Featured Image: Gray wolves are often radio-collared for wolf pack censuses, but using other methods could reduce the need for live-capture. (This image by Campbell William and the U.S. Fish and Wildlife Service is marked with Public Domain Mark 1.0.)
Source Article: Barber-Meyer, S. M. (2022). Can non-invasive methods replace radiocollar-based winter counts in a 50-year wolf study? Lessons learned from a three-winter trial. Wildlife Research. https://doi.org/10.1071/wr22001
Protecting the fiercest of canines
Wolves are striking symbols of the wilderness. Many people listen for their distinctive howls and watch the forests for a flash of gray fur and pointed ears. Despite having a historic range across most of the United States, wolf populations were greatly reduced during the early 20th century due to habitat and prey loss, as well as hunting campaigns. They have made a comeback in recent years, but most US populations are still listed as endangered under the Endangered Species Act. Because of this, many protected areas have programs to keep a close eye on wolf populations through annual censuses called wolf counts.
Wolf counts have historically been conducted by live-capture and radio-collaring methods, which allow researchers to track wolves as they move. For example, a long-term study in the Superior National Forest (SNF) in northeastern Minnesota has used aerial radiotelemetry since the late 1960s. With this process, researchers radio-collar a small number of wolves and use their reported locations to find them during helicopter flights. When the radio-collared individuals are found, the pilots can count the number of other wolves in the pack.
This method has been invaluable in maintaining accurate wolf censuses, which assist lawmakers and land managers in taking steps to protect the most vulnerable wolf populations. However, live-capture methods such as radio-collaring can cause stress to the animals, and occasionally injury to both wolves and biologists. Therefore, recent studies have investigated the use of non-invasive methods — techniques which do not involve live-capture of wolves — to replace or supplement radio-collaring methods.
How do non-invasive methods stack up?
To test whether non-invasive methods could potentially replace live-capture methods, scientists conducted another study in the SNF. They considered five non-invasive methods: aerial snow-tracking, ground snow-tracking, camera-trapping, genetic surveys, and reports from community scientists. In all cases, the researchers wanted to figure out each pack’s size and territory range. The effectiveness of these options was compared to the success of traditional radiotelemetry, with some methods being more informative than others.
Ground snow-tracking was the most useful of the five options, though it also took the most human effort. Two groups of two researchers each traveled through the study site on-foot and using trucks and snowmobiles. They looked for wolves or wolf signs (including tracks, scat, or sites where prey was killed). When possible, they estimated the number of wolves in the pack that left the signs, and followed tracks to locate packs for more accurate counts.
Camera-trapping also provided detailed information on pack counts and territory ranges.

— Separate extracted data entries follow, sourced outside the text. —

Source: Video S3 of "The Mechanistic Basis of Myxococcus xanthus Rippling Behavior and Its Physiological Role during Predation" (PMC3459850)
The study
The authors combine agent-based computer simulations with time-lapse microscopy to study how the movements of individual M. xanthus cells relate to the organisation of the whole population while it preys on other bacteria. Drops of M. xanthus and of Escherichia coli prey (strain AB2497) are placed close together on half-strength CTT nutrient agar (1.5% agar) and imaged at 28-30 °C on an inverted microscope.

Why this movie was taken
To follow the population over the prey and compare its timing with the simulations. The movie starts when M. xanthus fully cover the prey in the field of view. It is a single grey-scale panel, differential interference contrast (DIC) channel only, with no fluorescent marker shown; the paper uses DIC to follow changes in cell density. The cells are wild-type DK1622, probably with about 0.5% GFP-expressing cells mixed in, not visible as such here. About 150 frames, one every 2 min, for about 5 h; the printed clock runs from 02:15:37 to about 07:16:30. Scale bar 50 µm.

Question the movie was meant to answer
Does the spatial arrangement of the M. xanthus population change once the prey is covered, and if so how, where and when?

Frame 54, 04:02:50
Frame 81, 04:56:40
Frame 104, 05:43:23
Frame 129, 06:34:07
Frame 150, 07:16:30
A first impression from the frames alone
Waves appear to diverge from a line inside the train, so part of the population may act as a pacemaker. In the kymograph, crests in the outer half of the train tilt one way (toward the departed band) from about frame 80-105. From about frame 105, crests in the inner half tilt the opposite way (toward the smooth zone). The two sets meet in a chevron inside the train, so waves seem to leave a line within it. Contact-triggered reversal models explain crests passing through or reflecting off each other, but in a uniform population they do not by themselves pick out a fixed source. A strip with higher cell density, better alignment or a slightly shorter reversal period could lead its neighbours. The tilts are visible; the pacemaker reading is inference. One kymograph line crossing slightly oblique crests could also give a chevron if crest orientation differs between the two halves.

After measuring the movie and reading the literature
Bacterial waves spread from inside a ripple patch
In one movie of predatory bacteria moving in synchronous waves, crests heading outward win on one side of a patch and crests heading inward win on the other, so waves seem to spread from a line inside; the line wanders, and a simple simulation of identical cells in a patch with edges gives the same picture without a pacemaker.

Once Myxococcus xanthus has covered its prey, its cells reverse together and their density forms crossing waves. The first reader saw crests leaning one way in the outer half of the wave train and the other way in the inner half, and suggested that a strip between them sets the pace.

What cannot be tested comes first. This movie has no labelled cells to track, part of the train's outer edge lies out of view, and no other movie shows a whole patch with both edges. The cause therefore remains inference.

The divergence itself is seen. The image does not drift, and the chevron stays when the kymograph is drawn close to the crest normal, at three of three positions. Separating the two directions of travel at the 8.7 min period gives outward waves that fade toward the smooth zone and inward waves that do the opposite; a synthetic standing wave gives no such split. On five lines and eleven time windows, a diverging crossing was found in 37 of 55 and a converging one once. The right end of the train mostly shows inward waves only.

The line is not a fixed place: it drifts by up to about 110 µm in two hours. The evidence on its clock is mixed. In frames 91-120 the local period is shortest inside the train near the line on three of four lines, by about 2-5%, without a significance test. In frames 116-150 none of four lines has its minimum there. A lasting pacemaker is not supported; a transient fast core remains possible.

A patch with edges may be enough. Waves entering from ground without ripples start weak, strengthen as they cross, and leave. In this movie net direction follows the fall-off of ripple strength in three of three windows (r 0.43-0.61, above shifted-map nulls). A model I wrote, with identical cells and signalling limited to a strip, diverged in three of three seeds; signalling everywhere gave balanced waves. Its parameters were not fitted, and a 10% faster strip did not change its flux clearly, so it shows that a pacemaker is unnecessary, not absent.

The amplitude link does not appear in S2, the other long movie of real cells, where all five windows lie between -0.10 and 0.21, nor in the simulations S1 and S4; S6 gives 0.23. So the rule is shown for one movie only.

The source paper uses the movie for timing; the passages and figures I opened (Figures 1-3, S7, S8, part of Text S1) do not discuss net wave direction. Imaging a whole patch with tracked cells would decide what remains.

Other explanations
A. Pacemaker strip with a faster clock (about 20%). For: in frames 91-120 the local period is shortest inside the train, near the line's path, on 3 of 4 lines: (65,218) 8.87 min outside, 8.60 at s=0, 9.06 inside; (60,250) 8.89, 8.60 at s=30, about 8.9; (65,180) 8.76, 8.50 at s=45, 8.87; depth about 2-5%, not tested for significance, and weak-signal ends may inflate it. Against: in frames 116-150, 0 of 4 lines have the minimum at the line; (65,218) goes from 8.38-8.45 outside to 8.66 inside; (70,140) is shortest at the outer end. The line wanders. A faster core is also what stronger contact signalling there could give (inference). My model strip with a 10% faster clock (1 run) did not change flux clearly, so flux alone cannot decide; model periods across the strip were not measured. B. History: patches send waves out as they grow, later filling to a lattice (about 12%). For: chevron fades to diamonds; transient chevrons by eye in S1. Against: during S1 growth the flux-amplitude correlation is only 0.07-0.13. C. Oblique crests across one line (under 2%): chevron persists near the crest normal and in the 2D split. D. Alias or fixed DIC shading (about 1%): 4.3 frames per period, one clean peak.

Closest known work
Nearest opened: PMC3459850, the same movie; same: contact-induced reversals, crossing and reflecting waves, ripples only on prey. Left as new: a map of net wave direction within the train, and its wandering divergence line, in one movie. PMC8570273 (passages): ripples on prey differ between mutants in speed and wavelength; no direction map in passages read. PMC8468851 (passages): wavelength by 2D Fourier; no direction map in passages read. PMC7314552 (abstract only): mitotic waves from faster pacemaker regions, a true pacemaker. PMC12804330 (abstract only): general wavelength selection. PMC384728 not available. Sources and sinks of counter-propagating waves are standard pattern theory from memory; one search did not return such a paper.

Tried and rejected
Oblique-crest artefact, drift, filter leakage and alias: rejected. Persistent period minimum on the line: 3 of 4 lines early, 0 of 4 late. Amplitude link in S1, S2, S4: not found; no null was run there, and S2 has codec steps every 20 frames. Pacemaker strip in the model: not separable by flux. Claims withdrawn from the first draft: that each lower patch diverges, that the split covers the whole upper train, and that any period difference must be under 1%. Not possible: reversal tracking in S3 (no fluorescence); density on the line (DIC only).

It required much less field effort, but required more data analysis than any other method. Over the three-winter study period, motion-activated cameras collected over 4000 images suspected to contain wolves, which all had to be inspected by researchers. These photos were most useful when they included a wolf which could be identified (by its markings, an injury, or a radio-collar), because this allowed the scientists to match the photographed wolves to a pack, and therefore estimate the pack’s range using photographs from multiple locations.
The third non-invasive method, aerial snow-tracking, is similar to aerial radiotelemetry. In both cases, helicopter flights are conducted over the study area, looking for wolves or signs of wolves. The difference between the two methods is that with radiotelemetry, researchers know the locations of the radio-collared wolves and use this information to guide the flight path. Overall, aerial snow-tracking provided information on wolves which were not radio-collared or which were located in areas not accessible to other methods. However, wolf sightings were infrequent, and therefore hard to rely on for determining wolf territories.

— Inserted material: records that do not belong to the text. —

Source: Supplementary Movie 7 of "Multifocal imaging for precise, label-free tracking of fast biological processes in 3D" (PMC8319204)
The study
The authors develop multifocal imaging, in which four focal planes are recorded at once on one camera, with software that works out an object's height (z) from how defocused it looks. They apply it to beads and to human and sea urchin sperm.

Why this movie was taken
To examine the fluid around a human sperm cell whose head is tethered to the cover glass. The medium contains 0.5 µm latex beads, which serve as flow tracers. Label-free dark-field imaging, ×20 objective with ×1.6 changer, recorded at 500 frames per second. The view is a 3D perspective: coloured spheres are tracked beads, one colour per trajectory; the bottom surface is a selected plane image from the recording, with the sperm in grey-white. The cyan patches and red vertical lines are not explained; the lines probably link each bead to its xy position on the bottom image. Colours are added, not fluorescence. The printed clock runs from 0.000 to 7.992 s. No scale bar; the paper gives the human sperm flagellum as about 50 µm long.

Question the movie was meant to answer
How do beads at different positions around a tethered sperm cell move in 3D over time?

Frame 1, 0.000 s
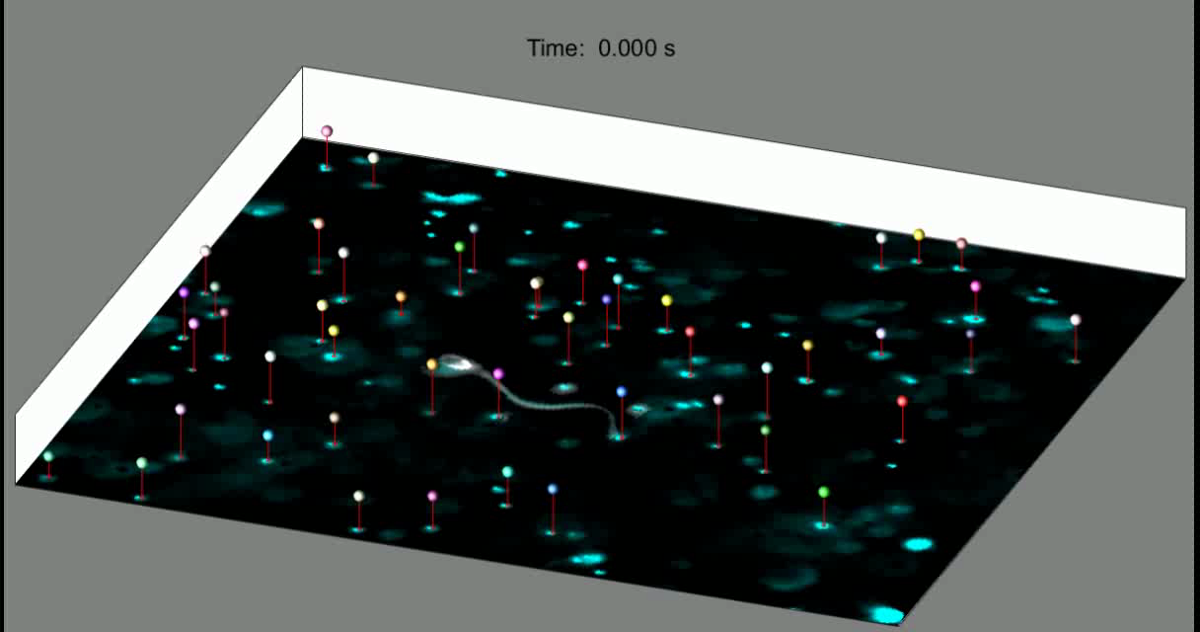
A single human sperm cell is held by its head on the glass, so its flagellum cannot carry it forward and instead works on the surrounding water. From other work, dynein motors along the axoneme use ATP to slide microtubule doublets, and restrained sliding becomes bends that travel from the head end toward the tip, about 20 times per second in tethered human sperm (PMC5680276). At this scale viscosity swamps inertia, so fluid moves only while something pushes it. A tethered sperm should therefore act as a small pump, its flow weakening with distance and near the glass, where fluid sticks. The latex beads report that flow, although half-micrometre beads also jitter by Brownian motion, so only directed or beat-linked movement can be credited to the cell.

Here the flagellum is caught in an S-shaped curve, with opposing bends and a sharp hook at its tip, as expected of a beat in progress, though one frame cannot prove movement. Tracked beads sit at various heights throughout the volume. Only the bead at the tip is really close to the cell in plan. The one that seems to overlie the head in this oblique view stands about 20 µm off its flank, and the one by the proximal flagellum roughly 10 µm off, taking the flagellum as 50 µm. Others far away can serve as a comparison. No trajectories exist yet, so the flow is still unknown.

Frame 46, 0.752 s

This project also used wolf reports from community scientists to back up information from other methods. Genetic information was also extracted from wolf scat. With enough good-quality genetic samples, researchers can use this information to identify individual wolves, allowing them to estimate how many wolves are traveling together. In other words, researchers could conduct pack counts without ever seeing the actual wolves! However, not enough samples were collected in this study to be used this way.
Multiple methods are superior in Superior National Forest
Information collected using non-invasive options during the SNF study was an insufficient alternative to radio-collaring. However, when researchers combined the data collected from both radio-collaring and non-invasive methods, they found that using both methods at once was better than using either alone. The pack counts were more precise than those in previous years, which only used radio-collaring. In addition, using non-invasive methods meant that trapping wolves for radio-collaring only had to be done every other year, instead of annually, which reduces the chance of injury for both wolves and researchers. As technology advances, methods of counting large animals will continue to be developed, which will aid researchers in monitoring wolf populations to help ensure the health and prosperity of one of the world’s favorite canines.